Kinshasa — Le gouvernement de la République démocratique du Congo rejette les nominations effectuées par l’AFC/M23 à la tête de plusieurs établissements d’enseignement supérieur dans les villes de Goma et Bukavu, actuellement sous contrôle du mouvement rebelle.
Selon les informations rapportées par Radio Okapi le 10 août 2026, le mouvement aurait procédé à la désignation de responsables dans plusieurs institutions universitaires, une démarche que les autorités congolaises considèrent comme dépourvue de base légale.
Kinshasa conteste la légalité des nominations
Pour les autorités congolaises, les nominations opérées par l’AFC/M23 ne peuvent produire d’effets juridiques, les établissements concernés relevant de l’organisation administrative et académique de la République.
Cette position intervient alors que le mouvement rebelle poursuit la mise en place de structures administratives dans les territoires qu’il contrôle dans l’Est de la RDC.
Le gouvernement entend ainsi réaffirmer son autorité sur le secteur de l’enseignement supérieur, considéré comme un domaine relevant exclusivement des institutions étatiques légalement établies.
Dix établissements concernés
Les nominations concernent dix établissements d’enseignement supérieur situés à Goma et Bukavu, selon les informations disponibles.
Cette initiative intervient dans un contexte particulièrement sensible pour le système éducatif dans les zones contrôlées par l’AFC/M23. Depuis plusieurs mois, le mouvement cherche à mettre en place ses propres mécanismes de gestion administrative, notamment dans le secteur de l’éducation.
En juillet dernier, Radio Okapi rapportait déjà que l’AFC/M23 avait annoncé de nouvelles règles concernant la gestion administrative et financière des établissements scolaires dans certaines zones du Sud-Lubero.
Une nouvelle bataille autour de l’administration des territoires contrôlés
Au-delà de la question universitaire, ces nominations illustrent la confrontation entre deux logiques d’autorité dans les territoires contrôlés par l’AFC/M23.
D’un côté, le gouvernement central continue de considérer les institutions installées par le mouvement comme illégales.

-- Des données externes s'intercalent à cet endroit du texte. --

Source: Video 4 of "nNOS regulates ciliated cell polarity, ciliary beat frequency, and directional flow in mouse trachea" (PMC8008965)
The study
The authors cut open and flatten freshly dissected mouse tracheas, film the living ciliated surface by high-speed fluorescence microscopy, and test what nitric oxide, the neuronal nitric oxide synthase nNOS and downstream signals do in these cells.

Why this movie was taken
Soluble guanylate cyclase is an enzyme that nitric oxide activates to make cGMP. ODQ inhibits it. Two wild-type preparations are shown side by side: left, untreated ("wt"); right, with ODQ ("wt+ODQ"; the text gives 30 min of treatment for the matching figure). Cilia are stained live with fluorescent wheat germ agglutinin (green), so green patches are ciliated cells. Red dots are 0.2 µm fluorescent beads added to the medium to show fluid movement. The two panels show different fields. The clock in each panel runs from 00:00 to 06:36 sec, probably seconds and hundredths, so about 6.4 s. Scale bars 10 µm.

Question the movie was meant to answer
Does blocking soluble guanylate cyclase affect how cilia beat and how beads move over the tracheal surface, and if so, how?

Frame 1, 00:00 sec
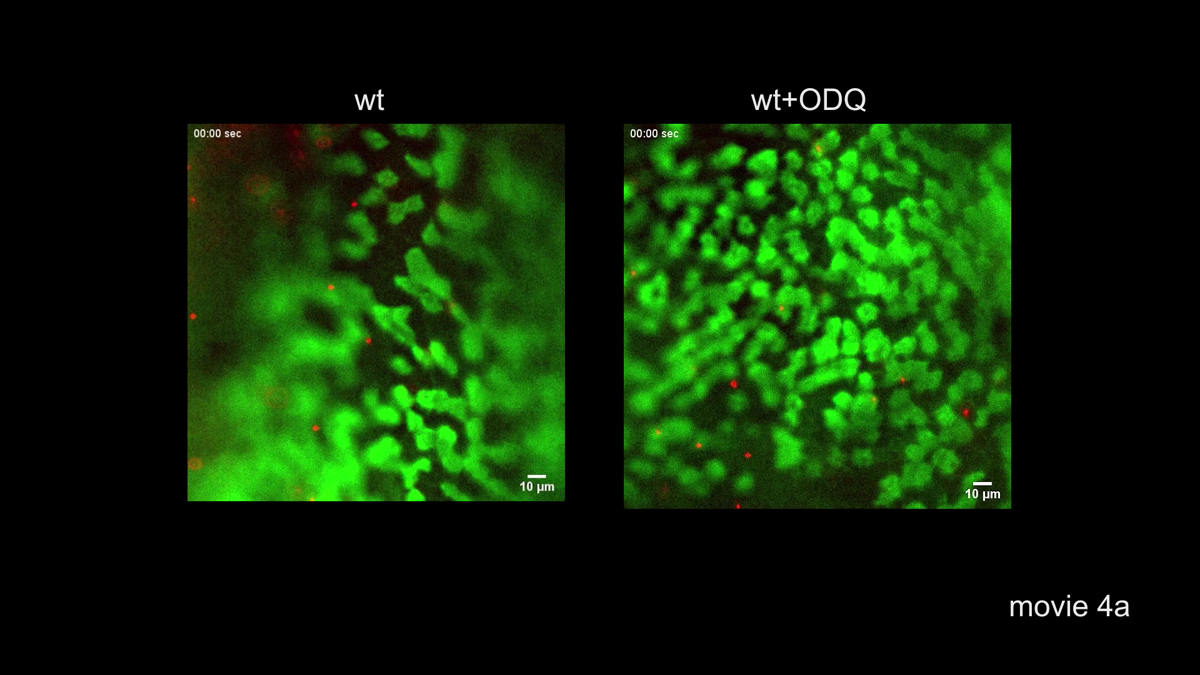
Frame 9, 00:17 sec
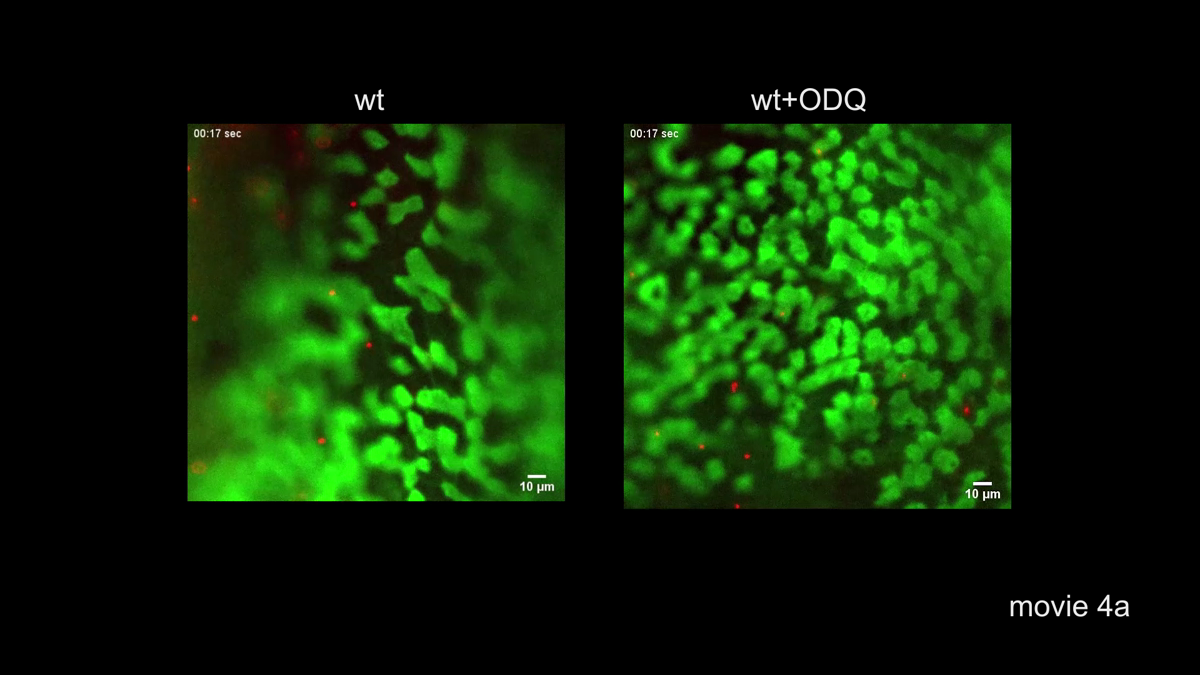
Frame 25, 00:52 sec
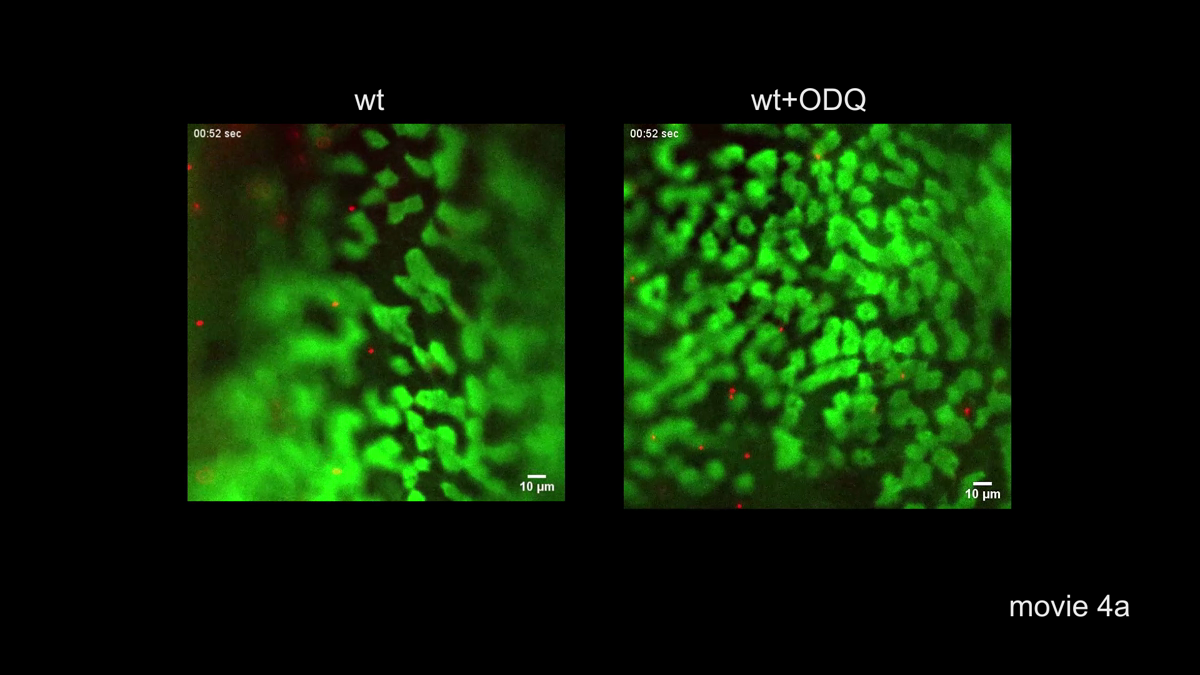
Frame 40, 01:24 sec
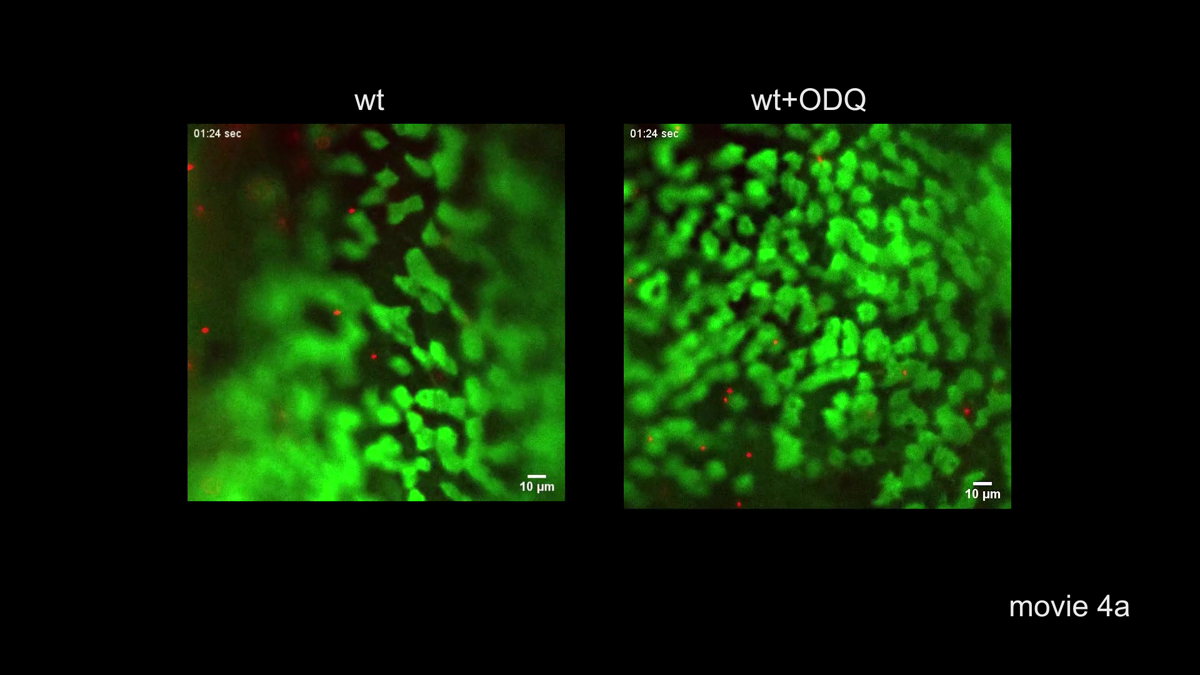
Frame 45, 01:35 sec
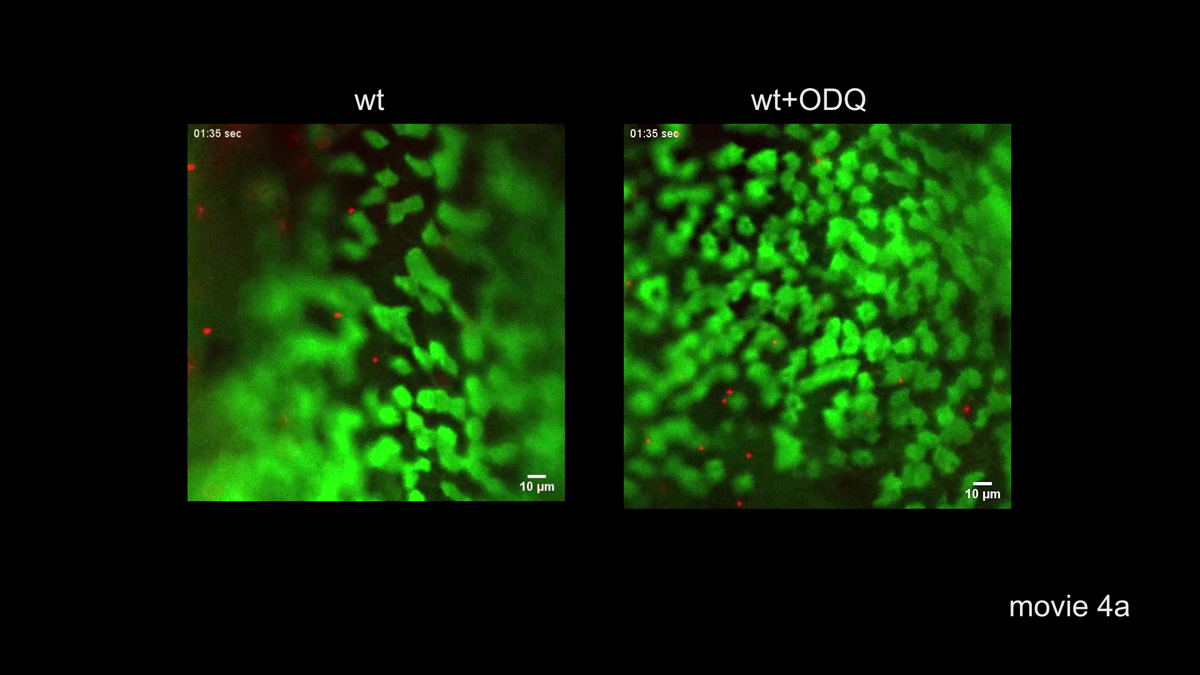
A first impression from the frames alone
Beating slows far more than bead transport under ODQ, so apparent transport per beat rises. Seen: the typical treated beat is about five to six times slower (35-40 versus 6-7 clock counts), yet typical bead steps on untreated tissue are only about 1.2-2.7 times longer, and the fastest treated beads still cover about 37-41 µm. Established: cilia drive flow near the surface, and flow usually falls with beat frequency at fixed stroke shape. Inference: cGMP may set pace while each stroke stays effective, or becomes more so. Alternatively, part of the treated drift is not made by the cilia in view, for example faster cilia elsewhere, residual bulk flow, or beads at a more favourable height.

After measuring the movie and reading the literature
ODQ per-stroke gain not backed by matched movies
In one movie pair the drug-treated cilia slow down more than the drifting beads do, but the two halves are different fields, the size of the gap depends on how it is averaged, the paper's own averages show the opposite, and none of five other movies shows it when all beads are counted.

Three tests would decide the claim and none can be run here: bead height, drift with cilia stopped, and the same cells before and after ODQ. What follows says what the movies do and do not show.

Within this one movie pair the observation is partly right. The clock counts in base 60, and untreated cilia beat at 9.9 Hz, as published. ODQ cilia beat at a median 1.3 Hz, mean 1.9 Hz. Untreated beads move at a median 11.2 um/s (22 tracks); ODQ beads at 4.0 if mobile (11) and 3.1 if all are counted (15). Beating falls five- to eightfold, speed about three- to fourfold. The per-beat excess is 2.75-fold by mobile medians, 2.1-fold by all medians and 1.24-fold by means; with all beads kept, the interval on speed includes equal transport per beat.

The interpretation does not hold up on comparison. By all-bead medians, 0 of 5 other movies show more transport per beat in the slower panel; by mobile beads, 1 of 5, resting on two beads. Three of the five film the same field twice, and all three go the other way by all beads. None uses ODQ, so they test the general relation, not the drug. For ODQ itself the paper's averages have the opposite sign: flow down sixfold, beating threefold. Its nNOS-knockout averages do show the claimed direction, so the sign varies.

The likeliest cause is unmatched sampling. The panels are different fields. Of three untreated wild-type panels, this one has the least transport per beat, 1.1 um against 1.8 and 3.2, while ODQ's 2.4-3.1 lies within that range. Its beads lie mostly over unfocused tissue, and 6 of 8 long tracks had no resolvable beating nearby. Height affects bead speed in nasal cells (PMC5510807), but a height difference here is inferred.

Some measurements go against this. Beads over ciliated patches give the same speed ratio. Bead speed does not follow tissue focus. Four knockout panels also carry about 1 um per beat or less. My untreated medians all lie below the paper's 46.8 um/s.

Pumped flow of about 5 um/s could supply part of the ODQ drift. Five of 10 testable ODQ beads shake in time with nearby cilia and five do not, so the source of net drift is open.

Verdict: a ratio seen in one pair, dependent on the statistic and probably produced by unmatched sampling. It is not evidence that cGMP sets pace while sparing the stroke.

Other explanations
(a) Residual pumped flow adds to ODQ drift (about 40% as a contributor; can coexist with the best explanation; untested, no arrested-cilia control). For: chamber perfused at about 5 um/s, near the 4.0 um/s of mobile ODQ beads, most of which head one way. Against: flow near a wall should be below the mean, and some ODQ beads barely move. Locking to nearby cilia: 5 of 10 testable ODQ beads at p<0.05 uncorrected (2 of 6 drifting, p=0.00 and 0.03; 3 of 4 at 1 um/s or less, p=0.00, 0.00, 0.04); 4 drifting beads (p=0.23-0.92) and 1 near-stationary bead (p=0.53) did not lock. Shaking is not proof of net transport. In the untreated panel 0 of 2 testable beads locked, so the test has no positive control there.
(b) cGMP sets pace while strokes stay as effective or become more so (about 5%). For: the within-movie ratio; V7 by mobile beads (2 beads); the paper's nNOS-knockout averages. Against: the paper's ODQ averages; all-bead per-beat transport is higher in the faster state in 5 of 5 other movies; across 12 panels log slope of speed on CBF 1.33 and per-beat trend rho +0.31, p=0.33, which is inconclusive.
(c) Choice of statistic (about 25% as the main cause): the ODQ beat distribution is broad, mean/mean gives 1.24x, and the all-bead interval includes parity.
(d) Aliasing of untreated beating at 30 fps, or a scale error: unlikely, since 9.9 Hz matches the published 9.8 Hz and the bars are 18 and 19 px per 10 um.

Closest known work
Nearest: PMC8008965 (source, opened): same preparation and drug; averages show flow falling MORE than CBF under ODQ, but LESS than CBF in the nNOS knockout. What is left as new is only the opposite-signed ratio in one illustrative pair.
PMC2654158 (opened passages): submerged mouse trachea, serotonin 8.9 to 17.0 Hz and 38.9 to 83.4 um/s, about 4.4 to 4.9 um per beat (my arithmetic); stimulation, not sGC block.
PMC3953516 (opened passages): TNF-alpha, mouse trachea, transport tracks CBF (r=0.83).
PMC5510807 (opened passages): human nasal cells; bead speed parabolic in height; model speed rises with frequency and amplitude.
PMC4588039 (cGMP and cilia review; opened, only introductory passages returned).
PMC7966670 (not opened, title and abstract opening only): sheep trachea transport changes not determined by beat frequency; a lead, not a test.

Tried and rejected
Peak-of-spectrum maps without noise correction (red noise dominated). Dark-pixel null for beating (failed, not used as a test). Mean crossings for untreated CBF (5.9 Hz, biased low by noise). Tissue focus as a height proxy (no correlation with speed; went against my reading). Beads over ciliated patches only (speed ratio unchanged; went against my reading). Bead-cilia locking (5 of 10 ODQ beads, 0 of 2 untreated beads, 6 untestable; undecided). Video 3 was not opened.

De l’autre, l’AFC/M23 cherche progressivement à structurer une administration dans les zones placées sous son contrôle.
L’éducation et l’enseignement supérieur deviennent ainsi des secteurs importants dans cette bataille institutionnelle, avec des conséquences potentielles pour les étudiants, les enseignants et le fonctionnement des établissements concernés.
Quelle conséquence pour les étudiants ?
La situation pourrait soulever des interrogations sur la continuité administrative et académique des établissements concernés, notamment concernant la reconnaissance des décisions prises par les responsables désignés par l’AFC/M23.
Pour les étudiants et les membres du personnel académique, l’enjeu est de savoir dans quelle mesure ces institutions pourront continuer à fonctionner normalement dans un environnement marqué par le conflit et la contestation de l’autorité administrative.
À ce stade, Kinshasa maintient donc sa position : les nominations opérées par l’AFC/M23 ne sont pas reconnues par le gouvernement congolais.
Cette nouvelle controverse intervient alors que la crise sécuritaire dans l’Est de la RDC continue de se traduire par une profonde perturbation des structures administratives et sociales dans les zones sous contrôle du mouvement.